If you frequent 18th-century forts, fireside chats, or trade fairs, chances are you’ve run across a dirty, raggedy, snaggle-toothed Irishwoman named Maggie Delaney who cheerfully demonstrates colonial laundry methods or educates the public on the horrors of indentured servitude.
If you haven’t met her, then you and I are in good company. I’ve actually never met her, either.
Now this is sort of complicated. Maggie Delaney is my mother. But no—she isn’t my mother. My mother is Carol Jarboe—who sometimes comes to my home wearing Maggie’s clothes, kisses me and my husband and my babies quickly before running upstairs to wash all that dirt off, then come back downstairs the lady I have known my whole life as Mommy.
But it occurred to me recently that maybe—just as I know of Maggie, but haven’t met her—maybe this woman I call “mom” is just as unknown to me. Not because I haven’t met her (obviously) but perhaps because my own naivete and self-centeredness has simply caused me to see her through a darkened lens. Like the child in that touching Mothers Day video, I have always seen her through the frame of my own life.
Let me explain.
Last week I was standing in the kitchen, cooking lunch for the family and reading this article on the growth of the homeschooling movement. According to research, the number of homeschoolers in the US has increased by 75% since 1999. (Aha! I think to myself.) Currently, 4% of the population teaches their children at home.
Woah, woah, woah. My kitchen and everything in it came to a screeching halt. 4%? That’s it?
Upon reflecting, it does of course make sense that the number would be small, but since I was raised in the homeschooling community and am still mostly surrounded by it, I never really considered how rare it actually is. And if the number of homeschoolers reaching 4% of the population is considered an “uprising”, then what must it have been twenty-something-odd years ago when my own mother took it upon herself to pull us out of our private school and teach us at home?
Suddenly I was doing a double-take at my memory of Mom teaching us the three R’s in our living-room-turned-schoolroom and it’s like I had suddenly realized she’s wearing brass knuckles and a leather jacket. Because taking on homeschooling when hardly anyone you know does it, when your family isn’t supportive, when there’s no blogs and no Pinterest and hardly even curriculum fairs because there’s only, like, three different ones to choose from anyway is NOT FOR WIMPY PEOPLE.
I would use a word right now, but because my Mama raised me better I’ll just say “bad-backside” instead. It’s pretty BAD-BACKSIDE.
Once my perspective shifted, I couldn’t stop it.
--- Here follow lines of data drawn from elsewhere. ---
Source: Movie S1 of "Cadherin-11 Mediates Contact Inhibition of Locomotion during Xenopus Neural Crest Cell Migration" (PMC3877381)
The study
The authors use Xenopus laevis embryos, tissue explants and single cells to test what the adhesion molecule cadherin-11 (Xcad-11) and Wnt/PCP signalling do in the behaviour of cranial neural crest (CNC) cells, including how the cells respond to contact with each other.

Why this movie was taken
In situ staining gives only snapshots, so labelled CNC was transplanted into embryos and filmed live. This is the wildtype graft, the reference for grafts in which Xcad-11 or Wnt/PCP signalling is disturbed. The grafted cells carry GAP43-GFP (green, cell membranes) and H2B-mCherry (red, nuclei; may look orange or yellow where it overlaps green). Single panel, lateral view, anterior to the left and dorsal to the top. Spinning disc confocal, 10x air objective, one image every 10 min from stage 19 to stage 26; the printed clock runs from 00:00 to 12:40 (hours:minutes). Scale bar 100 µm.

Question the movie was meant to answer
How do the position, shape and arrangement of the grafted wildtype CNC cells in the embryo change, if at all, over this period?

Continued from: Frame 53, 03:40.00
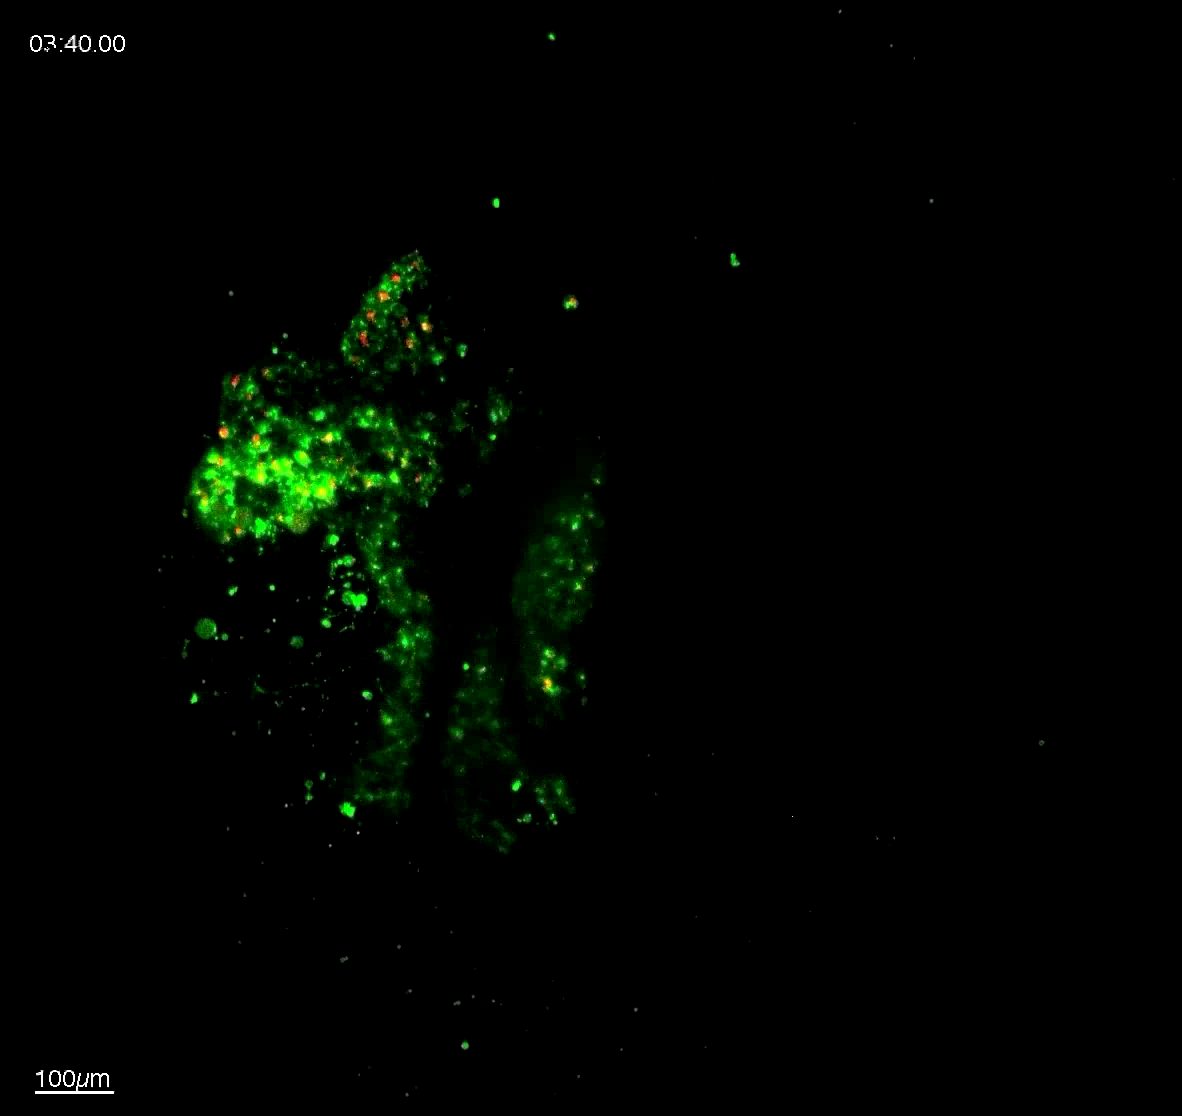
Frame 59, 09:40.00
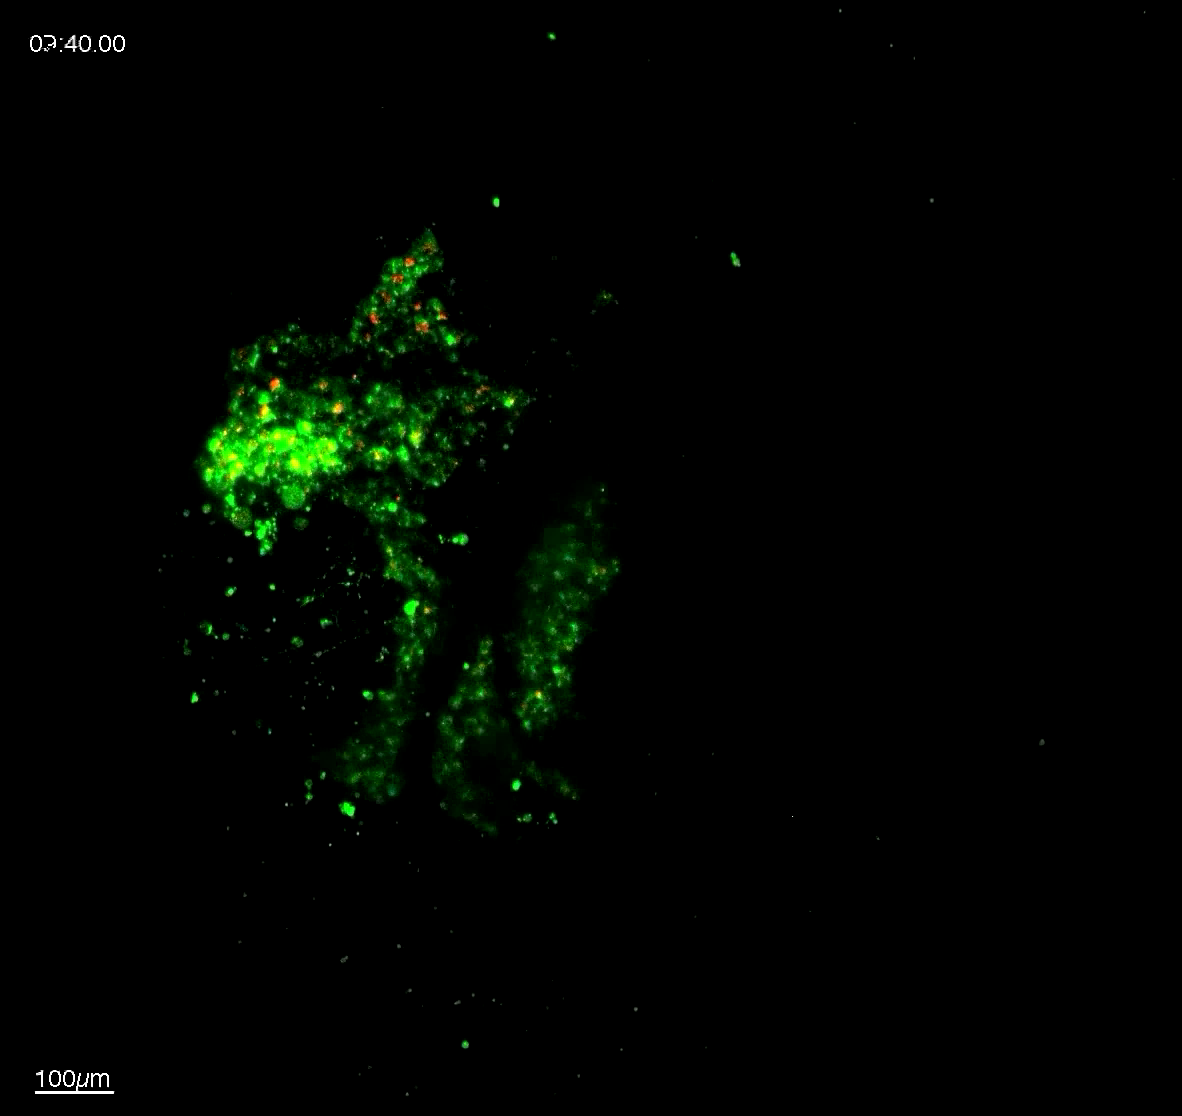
The third crest column is moving slowly ventrally relative to the rest of the graft. A small early slip, then slower drift, lifts the lobe, front stream and second column by about 35-40 µm and the dorsal nucleated cells by about 20-25 µm. Cells within the third column rise only about 15 µm, so they gain roughly 20 µm ventrally, and the column's lower end drops by about 15 µm. Its upper end recedes by some 50 µm, far more than the cells there move, so that loss is probably mostly fading rather than trailing cells catching up.

The front stream's tip broadens about 30 µm anteriorly into cell-poor space, while corridors on either side of the second column persist. This fits collective spreading toward free space, but cannot show what guides it. The second column's branches now bracket a dim, cell-poor pocket.

The lobe's hole closes within 10 minutes, during the slip, again favouring changed focus. Bright clumps at the posterior fork stay put as crest cells rise, so part of that branch's apparent tip was shed material. A large rounded cell beneath the lobe disappears between 09:00 and 09:10, possibly by disintegrating.

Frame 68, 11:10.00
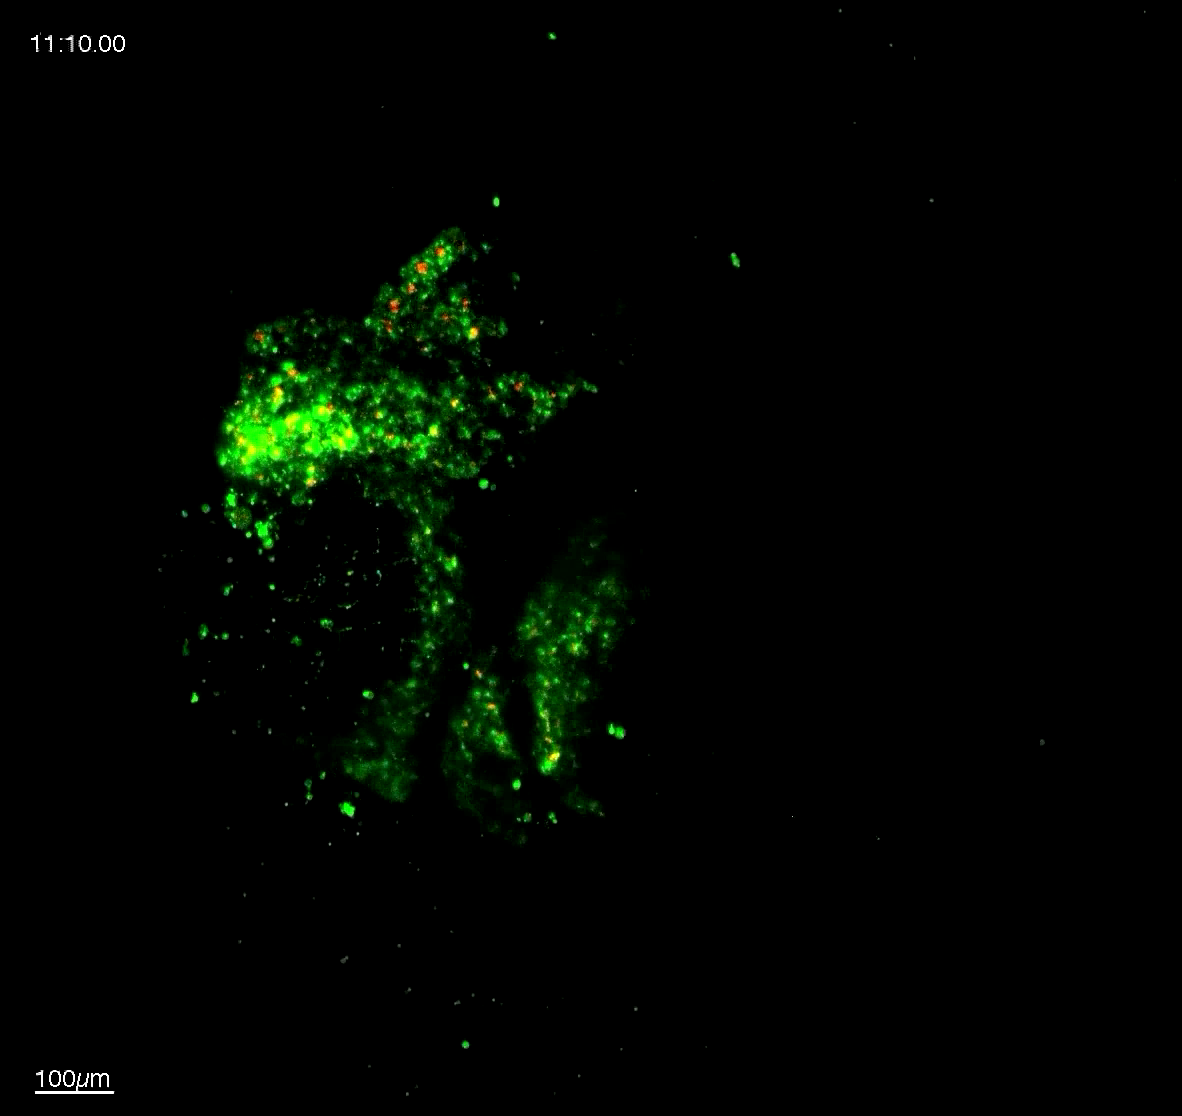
The third crest column keeps moving down as a group, while the lobe and front stream largely hold their ground. Its lower cells descend at about 1 µm/min before the final 10 minutes; its lower end gains about 55 µm and tapers to a bright tip. Its upper end falls by some 45 µm or fades, so the column moves ventrally more than it lengthens. The lobe instead shifts about 20 µm posteriorly and dorsally, mostly in a late slip, so drift cannot explain the descent.

The descending tip comes to lie just above the posterior branch of the second column's fork. That branch's link to the second column thins and is no longer visible by 11:10, so its cells may be changing streams, unless the bridge has only left focus.

Cells behind the lobe draw out into a posterior point, gaining roughly 45 µm beyond that slip; they may be spreading or coming into focus. The lobe and front stream now border a smooth, rounded cell-poor space, probably the unlabelled eye, as expected of mandibular crest.

The corridors otherwise persist. A loose clump beside the front stream drifts ventrally and posteriorly, independently of the crest, so it is probably shed cells carried over the surface, possibly by epidermal cilia.

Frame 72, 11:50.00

When you grow up in a particular environment, you can’t help but take it for granted because it’s all you’ve known. But I could see now that things I considered normal or even commonplace were hardly that. Oh, I’ve known for a long time that Mom was different. Don’t get me wrong. But now I get it—I really get it. I get what she did.
When my sister and I were babies, she memorized a poem a week to recite to us. (Even today, when I read “The Willow Cats” to Elder Muse, it’s her voice I hear.) She went back to school to finish her degree so she could quit her job to stay home and teach us. She also ran the farm during the day while Dad was working full-time. She taught us the classics and exposed us to Music, real Music, the kind you can sink your teeth into and set your clock by, not “Devil Music” (that one is for you, you know who you are.) She taught us to swing dance in the living room with the green carpet and showed me how to make fried chicken. She drove me to ballet when I wanted to become a Prima Ballerina; later she drove me all over God’s green Earth to find a college with the major I wanted. Also, she once broke up a fight outside a mall when no one else would intervene. I’m telling you.
All this time my mom was a ROCKSTAR for crying out loud, and I didn’t even realize it because it was my “normal.”
Someone asked me recently what I had gleaned from my homeschooling experience and I didn’t answer because the answer was “EVERYTHING.” And that sounds like a cop-out answer, but it’s true. For me, there is no line between what schooling was and what it wasn’t our home life was our school life was our work life and Mom made it her priority and without it I wouldn’t be the person I am.
And right there in my kitchen, I had to laugh, because all of a sudden I remembered Maggie and I realized I knew her all along, that cheery, wild woman who overcame devastating hardships for the education and betterment of those around her. She’s my mother. And I love her.